Brief |
Scan the records below for the line with "Two cells also" and the line with "Frame 37, 00:43", and retype that range exactly, both ends included, pictures excepted.

Recorded information |
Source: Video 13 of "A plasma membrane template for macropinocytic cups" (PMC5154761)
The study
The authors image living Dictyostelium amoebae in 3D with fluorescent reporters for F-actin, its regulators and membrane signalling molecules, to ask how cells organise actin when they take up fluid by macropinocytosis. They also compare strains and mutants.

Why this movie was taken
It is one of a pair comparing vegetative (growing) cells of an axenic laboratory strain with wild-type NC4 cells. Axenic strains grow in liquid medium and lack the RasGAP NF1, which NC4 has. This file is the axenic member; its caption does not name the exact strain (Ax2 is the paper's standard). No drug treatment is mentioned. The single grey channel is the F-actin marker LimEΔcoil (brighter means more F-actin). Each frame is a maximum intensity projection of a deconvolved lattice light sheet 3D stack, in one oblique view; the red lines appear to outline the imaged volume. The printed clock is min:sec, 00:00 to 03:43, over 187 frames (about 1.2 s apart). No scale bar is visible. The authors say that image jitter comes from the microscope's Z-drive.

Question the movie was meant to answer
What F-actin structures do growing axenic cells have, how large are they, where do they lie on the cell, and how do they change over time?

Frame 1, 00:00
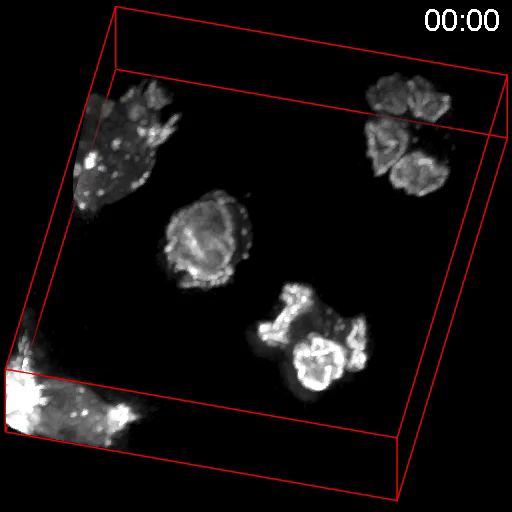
These are growing Dictyostelium amoebae, which feed by drinking: F-actin pushes a circular ruffle of membrane outward, and the cup closes to trap a droplet of medium. In other work, a patch of active Ras and PIP3 marks the cup interior, while SCAR/WAVE at its border drives Arp2/3 actin assembly that raises the rim (PMC7614961). NF1 switches Ras off, so axenic cells, which lack it, form outsized macropinosomes (PMC4374526). The movie asks how large and long-lived these structures are, and where they sit.

The cells are already heavily invested in ruffling. The central cell devotes most of its visible surface to one broad domain, with a LimE-rich rim around a weaker but still labelled interior crossed by a ridge, probably a fold or inner ruffle. Its neighbour carries three separate, intensely labelled domains, one a closed ring in this view, while the cortex between them holds little F-actin beyond small puncta. The cluster of four rimmed patches may be several cups on one dim cell. The cell cut by the volume's edge instead shows spiky projections and scattered puncta, perhaps endocytic or adhesion sites. One maximum projection cannot show which rings are open, closing or simply folded, nor whether a patch on the visible face lies on top or underneath, where axenic cells sometimes make basal actin waves (PMC7614961).

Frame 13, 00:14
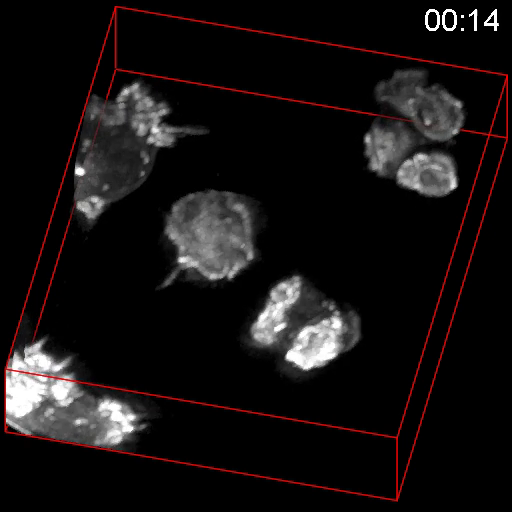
The large ruffle domains outlast this 14 s interval while the F-actin within them is remodelled, as expected if a lasting signalling patch holds each domain and its actin turns over quickly. In the central cell the internal ridge fades within about 9 s and the rim comes to border nearly the whole visible face. The fold has probably flattened or retracted; no sealed vesicle is visible.

The three-domain neighbour treats its domains independently. The ring broadens and lengthens, the dumbbell-shaped domain fills out, and the small third one loses most of its F-actin late on, probably disassembling, though turning out of view is possible. In the cluster, one domain gains an inner ring, perhaps a narrowing cup mouth.

Two cells also extend thin spikes over several seconds, probably filopodia, built from bundled rather than branched actin. The upper edge cell loses most of its puncta as its ruffles enlarge, fitting short-lived endocytic or adhesion foci.

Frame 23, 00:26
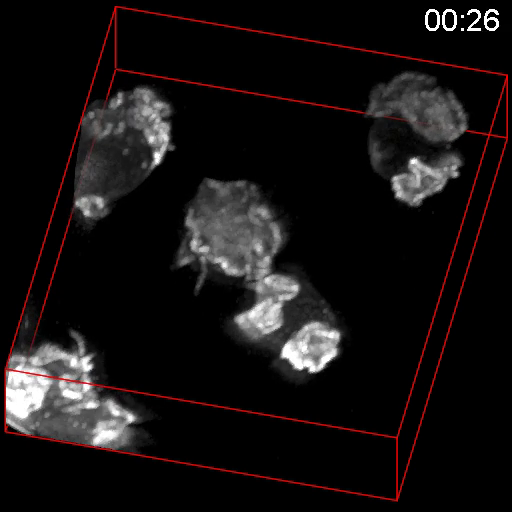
The cells are now reshaping and dismantling individual ruffle domains while others persist, which fits several separately controlled signalling patches per cell. In the four-patch cluster, one domain loses nearly all its F-actin over about 10 s, exposing dim cortex between the survivors; this strengthens the reading of one cell with several domains. The two upper domains become one continuous sheet, by fusion or by overlap in projection. The domain with the inner ring instead crumples into bright folds, so my narrowing-mouth reading is weakened: the cup may have collapsed, though closure cannot be excluded.

The three-domain neighbour keeps its large ring, now with a clearer rim around a dimmer interior, as in an open cup, while its dumbbell resolves into two lobes. The central cell and this neighbour draw together until their ruffles touch or overlap.

The upper edge cell withdraws its spike within about 6 s as its ruffle spreads along the flank. The central cell's spike persists but swings and bends, suggesting a flexible filopodium that is not firmly anchored.

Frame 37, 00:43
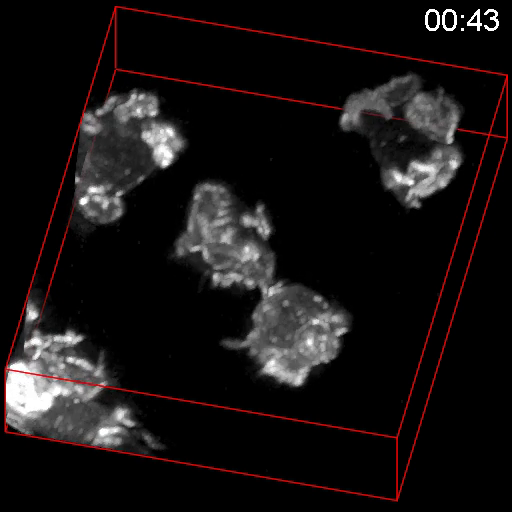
The axenic cells now break up and redistribute their large ruffle domains, and the change is fastest in the three-domain neighbour. From about 00:28, puncta appear on its formerly dim cortex while its ring and dumbbell lose intensity. Its large ring breaks into bright bars by about 00:37, and only a fainter, smaller ring outline remains at 00:43. By 00:40 the cell is rounder, with moderate F-actin over most of its surface, short projections, a spike and a new ruffle on its lower edge. Probably its signalling patches weakened and freed actin and Arp2/3 for the rest of the cortex; contact with the central cell could be a trigger, but this is untested. One dumbbell lobe dims without clearly narrowing, leaving a bright spot at its edge that then fades, as in coat loss from a closed cup, or simple collapse.

The central cell's broad domain holds until about 00:34, then divides into a rimmed lobe crossed by short ridges, an oval-outlined fold and a knobbly flank ruffle.

In the four-patch cell, the merged sheet separates into two, so overlap or only transient fusion is likely. The upper edge cell's ruffle resolves into clumps, while its small opposite ring widens, like a growing cup.

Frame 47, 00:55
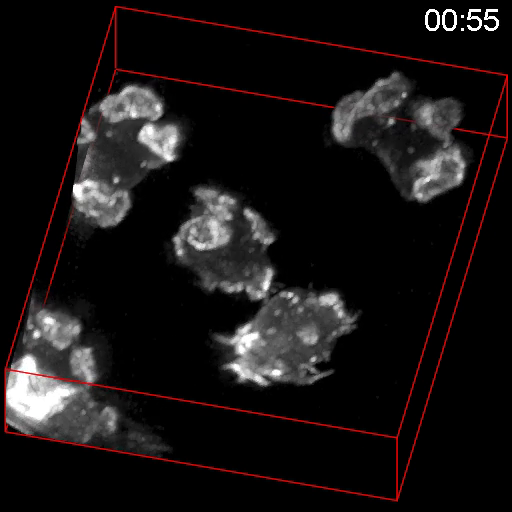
The cells now gather scattered F-actin into compact, rimmed domains, the reverse of the previous break-up. The central cell changes fastest: between 00:46 and 00:49 its broad domain clears, exposing dim cortex, and by 00:51 a ring with brighter structure inside it stands out, alongside separate edge ruffles. Most of the large patch has probably switched off, leaving a smaller cup or folded remnant.

In the former three-domain neighbour, a ring on the exposed face tightens from about 00:45 and becomes a filled spot by 00:55, as if a cup were closing or an actin coat were collapsing around a new vesicle; uptake itself is not visible. Spikes multiply around its margin, so cup loss does not shut down actin assembly elsewhere.

The four-patch cell's crumpled domain smooths into a rimmed basin, so it had probably folded temporarily rather than collapsed for good, while an adjacent domain shrinks. The upper edge cell's clumps likewise become rimmed lobes, and its opposite ring keeps enlarging.

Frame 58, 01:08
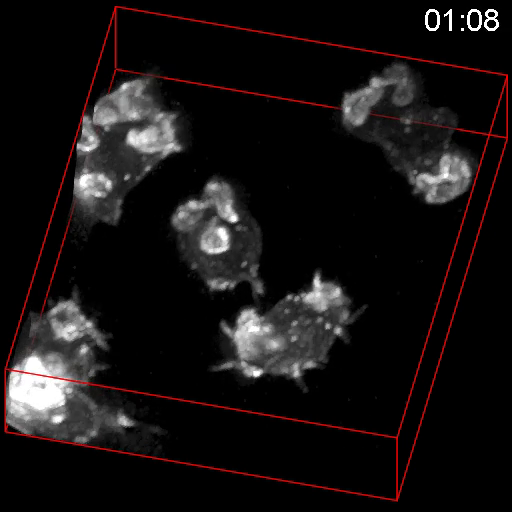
The central cell now concentrates its cup into a compact, LimE-rich ring. Between 00:55 and about 01:02 the broad oval contracts and separates from the surrounding ruffle, then holds its size, with a brighter crescent on one side by 01:06. This fits a cup narrowing toward closure or a new macropinosome still wearing its actin coat; sealing cannot be seen. Meanwhile its flank ruffle breaks into puncta that mostly fade, while two rimmed lobes form at the opposite end from the neighbour. The two cells part, leaving a thin process on the central cell, probably a retraction fibre.

The neighbour's filled spot fades within about 5 s, as expected for coat loss or simple disassembly. Its F-actin gathers into ruffles at both ends, suggesting recovery of localised patches, although spikes persist.

The four-patch cell dims its shrinking domain to a faint outline, while a small round ring stands out beside its far ruffle and its basin survives but folds. The upper edge cell's opposite ring stops enlarging: its outer part dims to a bulge beside a smaller ring, so growth did not reliably predict a larger cup.

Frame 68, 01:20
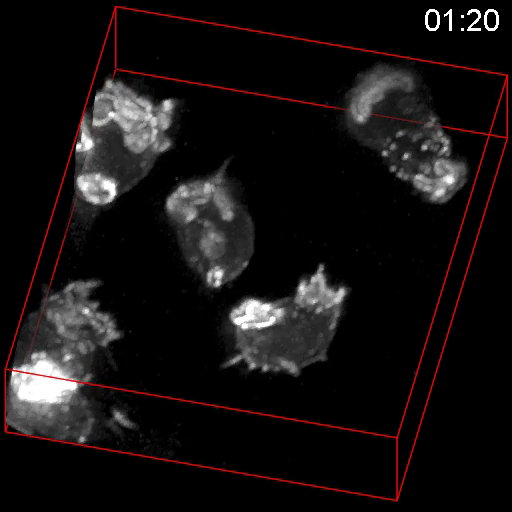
The central cell's compact ring now loses its F-actin without first shrinking. Its bright crescent fades from about 01:10, the ring stays a similar size to about 01:16, and only a diffuse patch remains by 01:20. This fits a newly closed macropinosome shedding its actin coat over roughly 10 s, although an open cup disassembling in place would look similar. The cell meanwhile retracts its thin process, forms a much smaller ring at that end, and joins its two opposite lobes into one ridged ruffle bearing a growing spike.

The neighbour clears its scattered puncta and concentrates F-actin into two ruffles, strengthening the idea that localised patches have recovered. The four-patch cell does the reverse: puncta accumulate beside its basin, which becomes lumpy and less clearly rimmed. Its small round ring also fades in place by about 01:20, a second case that fits either coat loss or local disassembly. No visible cell touches it, so contact is not needed for such dispersal.

The upper edge cell's opposite ring brightens and widens again as the adjacent bulge withdraws, so its earlier pause was temporary.

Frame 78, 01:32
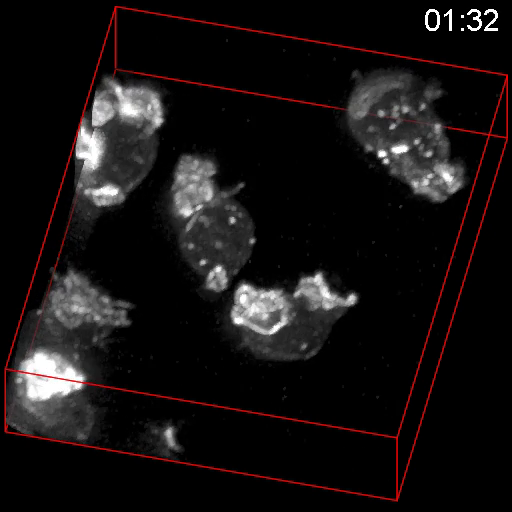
The cells now concentrate F-actin into fewer, better-defined ruffles, except the four-patch cell, which keeps dispersing it. In the central cell, the diffuse patch left by the compact ring fades by about 01:26, completing the presumed coat loss, though a sealed vesicle is still unproven. One side of its ridged ruffle fades while the other becomes a compact lobe that pushes outward by 01:32, probably by Arp2/3-driven assembly confined to a surviving patch. Small puncta appear over its otherwise dim body, perhaps endocytic sites, and the little ring at the opposite end persists.

The neighbour loses its marginal spikes by about 01:26 as one ruffle opens into a broad, rimmed basin, as expected for a growing cup. Competition for shared actin could link these changes, but this is untested.

In the four-patch cell, puncta spread toward the crescent, which dims, so dispersal now reaches both ends. The upper edge cell's opposite ring flattens into a short bar, through narrowing or tilting edge-on, while an intensely labelled domain expands where the volume cuts this cell.

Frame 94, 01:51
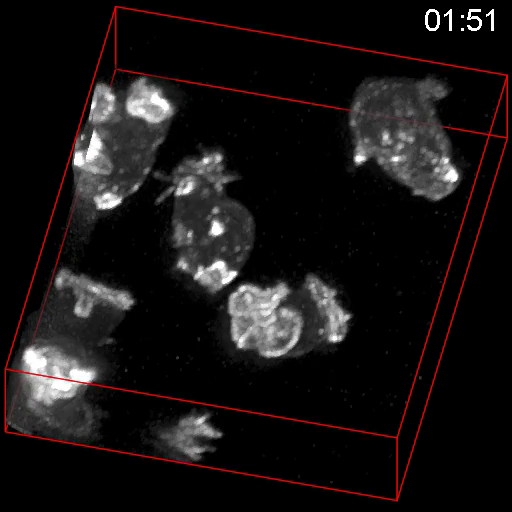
The cells are now building new cups while older ruffles thin. In the central cell, the outward lobe splits from about 01:36 into a frilly distal rim and a small basal lobe, then dims and sprouts spikes, as if its patch were weakening. Meanwhile the little ring at the opposite end widens into a brighter rimmed cup from about 01:42. A new spot appears on the dim body at about 01:45 and keeps brightening; it outgrows the surrounding puncta, so it may be a nascent ruffle.

The neighbour's basin divides into a smooth, round ring and a folded sheet beside it, probably a cup emerging from a larger domain, though overlap is possible. Its opposite ruffle straightens into a ridged sheet.

The four-patch cell loses its crescent by about 01:45; a central cluster of F-actin brightens, then breaks up, so no stable patch has re-formed there. The upper edge cell compacts a joined lobe into a rimmed domain, while its short bar persists and the bright domain at its cut face hollows into an angular outline, as if a cup were opening. Near the lower boundary, another cell extends a fan of finger-like projections.

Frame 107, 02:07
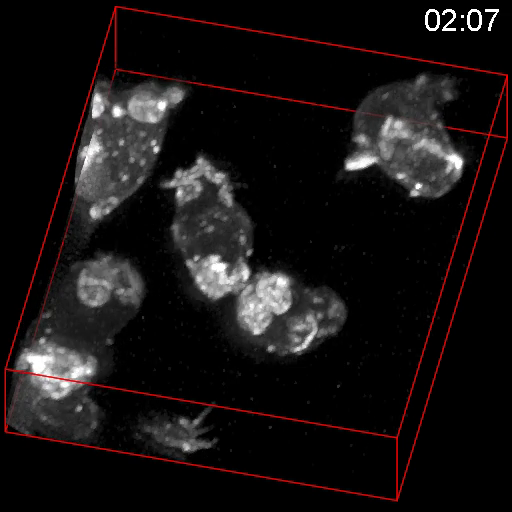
The four-patch cell now rebuilds what it had dispersed. From about 02:00 its scattered puncta give way to a central patch and a long ridge, which by 02:07 partly enclose a broad domain, while a bright, tapered projection lengthens from its flank. A signalling patch has probably re-formed, so dispersal was reversible.

In the central cell, the bright body spot shrinks by 01:58 and is gone by 02:00, so it was not a nascent ruffle; it may have been an actin burst or a short-lived endocytic structure. Meanwhile the cup facing the neighbour expands into a broad, crumpled ruffle, and spikes at the opposite end shorten, then regrow.

The neighbour's folded sheet compacts into two lobes, and its smooth ring narrows steadily, from nearly half the cell's width to about a third, as curved ridges gather inside it and a bright arc remains on its outer side. A cup narrowing around its interior would look like this, though tilting could contribute. Its opposite ruffle breaks into puncta, so dispersal can be confined to one end.

The upper edge cell's bar reopens as an elongated ring, favouring an earlier edge-on or narrowed cup; its cut-face domain fades as puncta spread over its body.

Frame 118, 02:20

Response |
Two cells also extend thin spikes over several seconds, probably filopodia, built from bundled rather than branched actin. The upper edge cell loses most of its puncta as its ruffles enlarge, fitting short-lived endocytic or adhesion foci.

Frame 23, 00:26
The cells are now reshaping and dismantling individual ruffle domains while others persist, which fits several separately controlled signalling patches per cell. In the four-patch cluster, one domain loses nearly all its F-actin over about 10 s, exposing dim cortex between the survivors; this strengthens the reading of one cell with several domains. The two upper domains become one continuous sheet, by fusion or by overlap in projection. The domain with the inner ring instead crumples into bright folds, so my narrowing-mouth reading is weakened: the cup may have collapsed, though closure cannot be excluded.

The three-domain neighbour keeps its large ring, now with a clearer rim around a dimmer interior, as in an open cup, while its dumbbell resolves into two lobes. The central cell and this neighbour draw together until their ruffles touch or overlap.

The upper edge cell withdraws its spike within about 6 s as its ruffle spreads along the flank. The central cell's spike persists but swings and bends, suggesting a flexible filopodium that is not firmly anchored.

Frame 37, 00:43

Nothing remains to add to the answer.